Going into his fight with Chael Sonnen on Saturday night, Brian Stann was being heralded as the next great thing at middleweight.
He was riding a 5-1 record in his previous six fights, had proven his ability to reduce men to rubble in the cage and had great marketing appeal as a former Marine who happens to be as affable and well-spoken as any pro athlete in the world today.
Unfortunately for him, the Sonnen fight served to completely undo a lot of what he’d accomplished. The American hero, that the UFC has so obviously been behind, was left battered and bruised after being outwrestled and choked out in a little over a round.
Not exactly what the company was hoping for. Probably even less so what Stann was hoping for.
However it really begs the question: was Brian Stann fool’s gold all along?
If you look at his UFC matchups since dropping to middleweight, most of them have been favourable. That’s not an attack or designed to be abrasive, it’s reality. Look at the list:
Mike Massenzio, a guy who has been hanging on like grim death just to stay on the roster. Stann finished him via triangle, establishing his ground game against a guy who likely only knew of triangles from math and music before being caught in one.

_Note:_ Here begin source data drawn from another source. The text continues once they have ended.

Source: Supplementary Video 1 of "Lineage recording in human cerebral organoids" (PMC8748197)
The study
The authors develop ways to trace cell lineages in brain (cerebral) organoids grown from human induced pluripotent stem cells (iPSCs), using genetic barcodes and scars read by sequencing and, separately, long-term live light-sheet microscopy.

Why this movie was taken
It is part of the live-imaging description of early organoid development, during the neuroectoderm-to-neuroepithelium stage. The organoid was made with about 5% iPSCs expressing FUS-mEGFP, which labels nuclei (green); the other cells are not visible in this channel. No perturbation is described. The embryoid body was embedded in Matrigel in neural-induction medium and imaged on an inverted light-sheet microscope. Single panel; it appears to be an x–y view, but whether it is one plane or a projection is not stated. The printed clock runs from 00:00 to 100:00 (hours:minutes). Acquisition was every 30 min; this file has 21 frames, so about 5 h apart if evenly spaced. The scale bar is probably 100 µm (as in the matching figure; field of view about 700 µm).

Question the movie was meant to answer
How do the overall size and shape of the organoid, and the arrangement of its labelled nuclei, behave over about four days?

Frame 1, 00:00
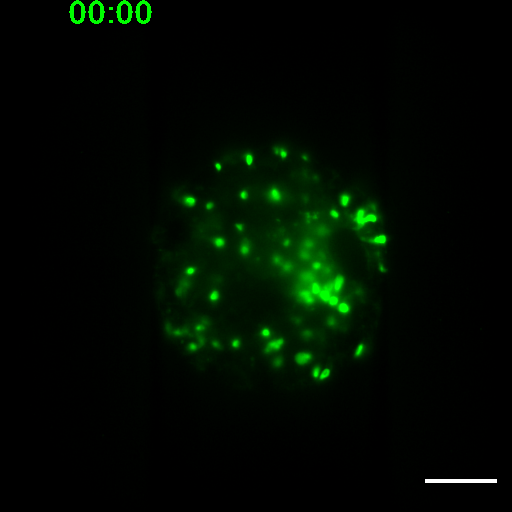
This organoid is a ball of human pluripotent-derived cells turning into neuroectoderm. In neural-induction medium the cells commit to neural fate. Matrigel supplies laminin-rich matrix, which in other organoid work helps them polarise, with basal sides outward and apical sides facing fluid-filled lumens. The resulting pseudostratified neuroepithelium normally expands by division, its nuclei shuttling between apical and basal surfaces. FUS, an RNA-binding protein concentrated in the nucleus, carries mEGFP in only about 5% of cells, so individual nuclei stand out among unseen neighbours. The movie asks how tissue growth, lumen shape and nuclear arrangement change together over four days.

At the start the organoid is compact and nearly round, roughly 320–340 µm across if the bar is 100 µm. Labelled nuclei are scattered through it, with one crowded group that could be a local clone or chance mixing. Epithelial order already seems present in places: near one edge, elongated nuclei and a tapering cell point inward from the rim toward an oval, signal-free space, with the crowded group on its inner side. That space is probably a lumen bounded by a polarised wall, although unlabelled cells would look equally dark. Rounder nuclei elsewhere may be less ordered, or simply viewed end-on.

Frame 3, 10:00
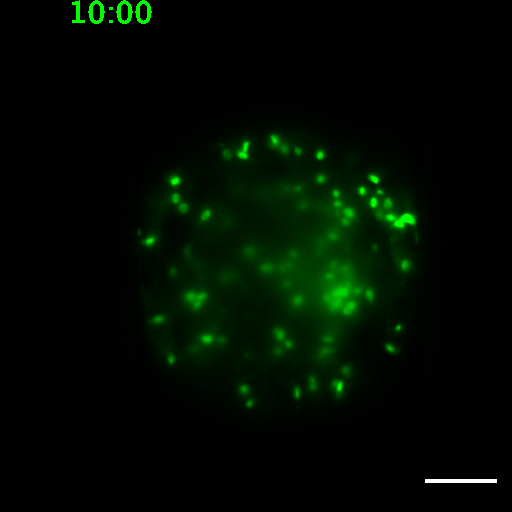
The organoid is growing outward almost evenly. Its diameter rises from about 330 to 385 µm in ten hours and it stays nearly round, with more of the gain in the first five hours. If it is roughly spherical, its volume rose by about half. Cell division probably contributes, but fluid entering lumens could add volume faster than division alone.

Many of the sharpest labelled nuclei now lie near the rim, while deeper ones look blurred, partly because light scatters in thicker tissue. The rim fits an outer epithelial wall, though this cannot show that cells moved there. Small pairs and trios of labelled nuclei could be recent sisters, but frames five hours apart do not allow them to be traced.

The crowded group stays together as the tissue expands, so local mixing seems limited. At five hours a row of rim nuclei still borders the putative lumen; by ten hours its outline is less distinct and a faint nucleus appears within the dark area, so unlabelled tissue or a shifted view remains possible.

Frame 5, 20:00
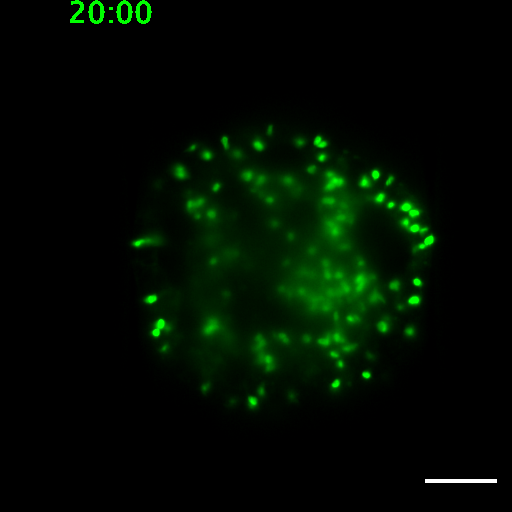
Growth slows while the interior becomes more clearly organised. The organoid widens from about 390 to 415 µm by 15 hours, then barely changes by 20 hours, so the early swelling is not sustained. At 15 hours labelled nuclei form a rim row and a second, deeper ring some 50 µm inside. This could mean an outer epithelium around an inner cell mass, or nuclei at different depths of a thick wall.

By 20 hours a sharp signal-free pocket, roughly 80 by 110 µm, lies between the rim nuclei and crowded inner nuclei, strengthening the lumen reading there. On the opposite side, a cell sends a tapering process about 40 µm inward from the rim, as a radial neuroepithelial cell would; the dark zone it crosses therefore probably contains unlabelled tissue.

The crowded group loosens into a broad band, weakening my earlier inference of limited mixing. Division, rearrangement or a shifted view could contribute.

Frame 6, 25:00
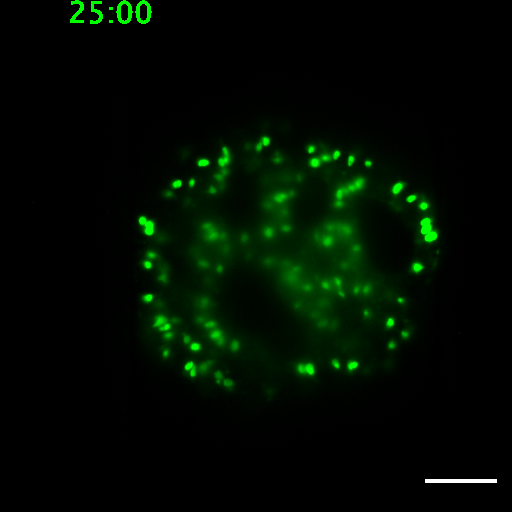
The organoid stops widening and its interior divides into several compartments. It is still about 415 µm across, but the labelled rim is some 10% shorter in the other direction, giving a slightly flattened outline. That could be real reshaping, or a small rotation or shift in the optical section.

The lumen-like pocket beside the rim persists, which makes a passing gap in labelling less likely. A dim region deeper in the tissue is now a larger signal-free space, roughly 95 by 120 µm, and two smaller ones sit near another part of the rim. The crowded group has thinned further into bands of nuclei between these spaces. In other neural organoids, separate polarised cell groups open and enlarge their own lumens by fluid secretion, and the same is probably happening here, though unlabelled cells could still fill some spaces.

Beside the new space, nuclei occupy both the rim and a second row about 80 µm inward, consistent with a thick pseudostratified wall.

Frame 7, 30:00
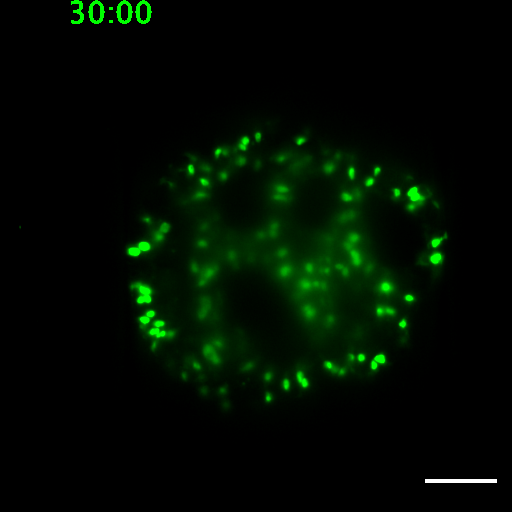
The organoid resumes growing while its internal compartments hold and become better defined. Its labelled rim widens from about 415 to 440 µm and gains a little more in the shorter direction, so the pause between 15 and 25 hours was temporary. Fluid accumulation and division could both contribute.

The deep space and the lateral pocket persist, and the two smaller spaces now have clearer borders, each roughly 60–75 µm across. Persistence across five hours favours real lumens, though a slightly different optical section could sharpen them. Between the two smaller ones, a septum only about 35 µm thick carries two flattened, parallel nuclei. These could be recent sisters or simply aligned neighbours in a shared wall.

Beside the deep space, labelled nuclei still form a rim group and an inner row, with few between. That weakens my single thick-wall reading, because a pseudostratified wall should hold nuclei at intermediate depths; another lumen or unlabelled cells could separate them.

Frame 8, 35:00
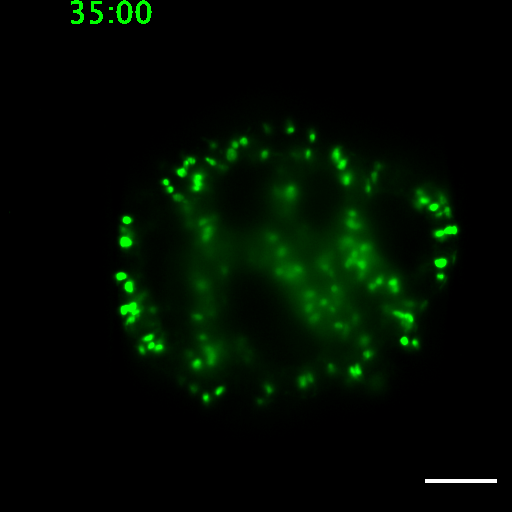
The organoid keeps growing, mostly along its long axis, and the outer tissue beside the deep space now looks like the wall of a separate lumen. The labelled rim widens from about 445 to 475 µm but gains only 10–15 µm in the shorter direction. On that side, rim nuclei move outward while the inner row stays put, and the gap between them becomes a long, nearly signal-free space roughly 70 µm wide. That argues against my earlier reading of one thick pseudostratified wall there. Fluid secretion into a sealed cavity would probably push a thin outer wall out this way, although sparse labelling could exaggerate the emptiness.

The opposite pocket, deep space and two smaller spaces all persist, separated by bands of nuclei. Where compartments meet, short lines of nuclei run inward from the rim, and the outline dips slightly. Each lumen may be bulging its own wall, with shared septa restraining the tissue between. The septum's paired nuclei are no longer distinct, so their relationship stays unresolved.

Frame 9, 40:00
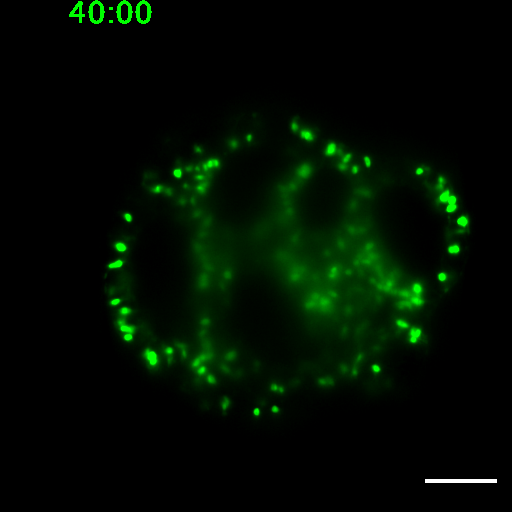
The organoid is now inflating in both directions, as a cluster of cyst-like compartments rather than a single ball. Its labelled rim widens from about 475 to 500 µm and gains some 20 µm across the shorter axis, so the mainly lengthwise growth of the last interval did not continue. The wall beside the lateral pocket bulges outward by about 15 µm, and the dip in the outline beside this lobe becomes clearer.

The shared walls are also easier to see. A nearly continuous file of nuclei now runs from rim to rim beside the long outer space, and two bands flank the small space next to the lateral pocket. This strengthens the case for separate lumens, probably expanded by secreted fluid, although a slightly different section could also align these nuclei.

Nuclei crowd where septa meet the rim, while the outer walls between are sparsely labelled. Some rim nuclei still point inward, suggesting cells there remain columnar rather than stretched flat.

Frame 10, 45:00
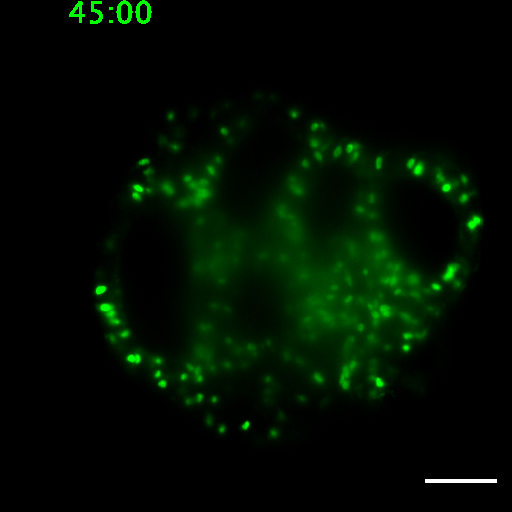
The organoid makes its largest gain so far, and now grows fastest across its short axis. The labelled rim spans about 535 µm by 475 µm, up from 500 by 415, so the section's area rises by more than a fifth in five hours. That probably outpaces division alone and favours fluid inflating the lumens, although a shifted section could add to it.

The lateral lumen now looks most convincing. Its dark interior has a smooth oval border inside a faintly glowing wall about 35 µm thick, where labelled nuclei lie at staggered depths, as in pseudostratified epithelium. Where its septum meets the rim, an upright nucleus stays near the notch while neighbouring walls bulge, consistent with the septum tethering the surface.

The deep space shrinks as scattered nuclei appear between it and the rim, and the continuous file beside the long outer space blurs. Tissue may be filling in, but a change in section plane is equally plausible, so neither landmark is as secure as I implied.

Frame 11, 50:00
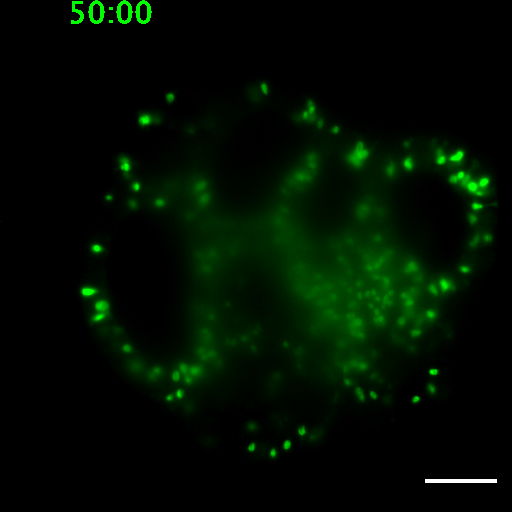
The organoid keeps inflating, now more evenly: its labelled rim spans about 570 by 520 µm, so the section's area grows by roughly 16%, somewhat less than in the last interval. The long outer lumen widens from about 95 to 115 µm because its outer wall moves outward while its inner border stays put, as expected if fluid pressure stretches the free wall. On the sides away from the lateral lumen, thin arcs of rim nuclei now stand clear of the inner tissue. New cavities may be opening beneath them, which weakens my idea that tissue was filling in there, though the section may have shifted.

The lateral lumen moves outward without clearly enlarging. In its wall, nuclei crowd at staggered depths, and one cell sends a thin process outward, probably to the basal surface, supporting pseudostratification.

In the crowded core, many labelled bodies look smaller than rim nuclei, possibly condensed, dying cells, but scatter and depth prevent certainty.

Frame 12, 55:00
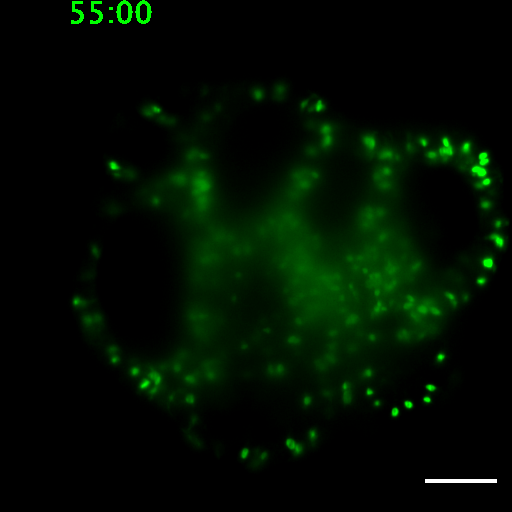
The organoid keeps inflating but more slowly: its labelled rim spans about 600 by 530 µm, so the section's area grows by roughly 8%, half the previous gain. The lateral lumen, which had only moved outward, now enlarges modestly, gaining some 10 µm in length and 15 µm in width. Its far wall goes from about 50 to 40 µm thick while the rim nuclei there become more spaced and nearly single-file, as if that wall were thinning under fluid pressure, whereas nearer the septum they remain several deep. The septum itself is clearer, with a file of nuclei running inward from the rim.

The long outer lumen widens by only about 10 µm. Its free wall still moves outward while its inner border hardly shifts, so the same one-sided expansion continues at a lower rate. Below the lateral lumen, an arc of rim nuclei grows from three to five, beyond a dark gap of some 50 µm. This supports a new cavity there; division or a shifted section could add nuclei.

Fewer small core bodies are distinct, leaving my cell-death suggestion unsupported.

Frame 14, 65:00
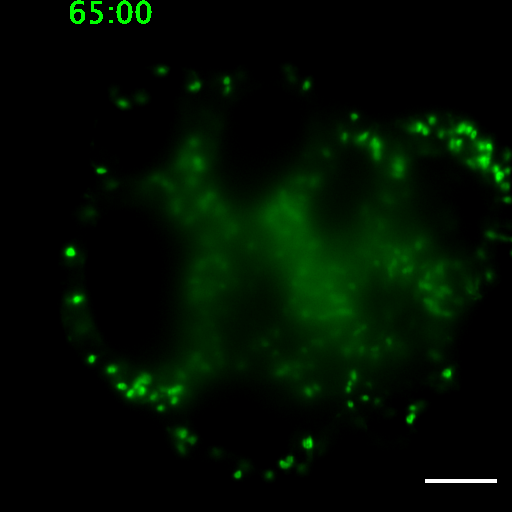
The organoid keeps enlarging by inflating cavities around a comparatively stationary core. The labelled rim's short axis grows steadily from about 525 to 570 µm, while the lateral lobe now runs out of the field, so total width is only a minimum.

The long outer lumen widens from about 115 to 135 µm as its free wall moves outward. Fewer nuclei are bright in that wall, yet its faint glow still spans about 40 µm, so the wall has not visibly thinned. Opposite the upper lumens, a broad dark space now separates the core from a rim arc, strengthening the case for a newer cavity there.

The crowded core loses distinct nuclei below the lateral lumen, and a dim patch begins to open among them, perhaps another cavity coming into view. Faint haze also spreads into the inner part of the lateral lumen, so the section may be meeting that lobe at a new depth. Nuclei near its notch lie two or three deep, and on the far side a labelled cell sends a process at least 30 µm outward. That wall therefore remains columnar at least locally, and my thinning interpretation was too general.

The neighbouring septum loses distinct nuclei, though scatter prevents calling it lumen fusion. The five-nucleus arc falls to about three, so its earlier gain is not evidence of division.

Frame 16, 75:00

Chris Leben, the come-forward-no-matter-what slugger that Stann politely called out in an earlier effort to fight a name guy and get on the map. Mission accomplished, as he stopped Leben early in the first round. Still, it’s a guy you knew wouldn’t test anything other than his standup, and it made him look good in a big way.
Jorge Santiago, a fresh face with decent standup but without the durability to take Stann’s considerable punching power. Also enough hubris to try and fight fire with fire instead of fighting smart, which is what led to him being steamrolled by the former Marine.
So really, when you put him in there against Sonnen it was no wonder that he’d catch a beating. He seems like a good guy, and is unquestionably a great ambassador for the sport, but his accomplishments on the battlefield perhaps accounted for him being rushed along a little, just as much as those in the octagon did.
Everyone likes a good story, and Brian Stann is that. He’s the type of guy who is seemingly good at everything he does, and people respect his abilities no matter what they’re being applied to. In this case, he still has respect in his ongoing pursuit of success in MMA, but he’s further away than people realize.
Brian Stann was fool’s gold going into UFC 136. It was proven when he was so thoroughly outclassed by a man many consider to be nipping at Anderson Silva’s heels as best middleweight in the world. People—the UFC included—thought Stann was better than he was, and that injustice cost him a sound beating and a big loss.
He needs to get back in the gym and work on his wrestling and ground game, and then get matched up with a guy who can test it without the relentlessness and ferocity of Sonnen. Demian Maia comes to mind as a guy who makes a lot of sense, but there are others as well.
It was too far, too fast for Stann in the past year, and Saturday night officially marked the stopping point of that journey. Like most, I look forward to the reset that will follow, and the evolution he’ll go through to become better.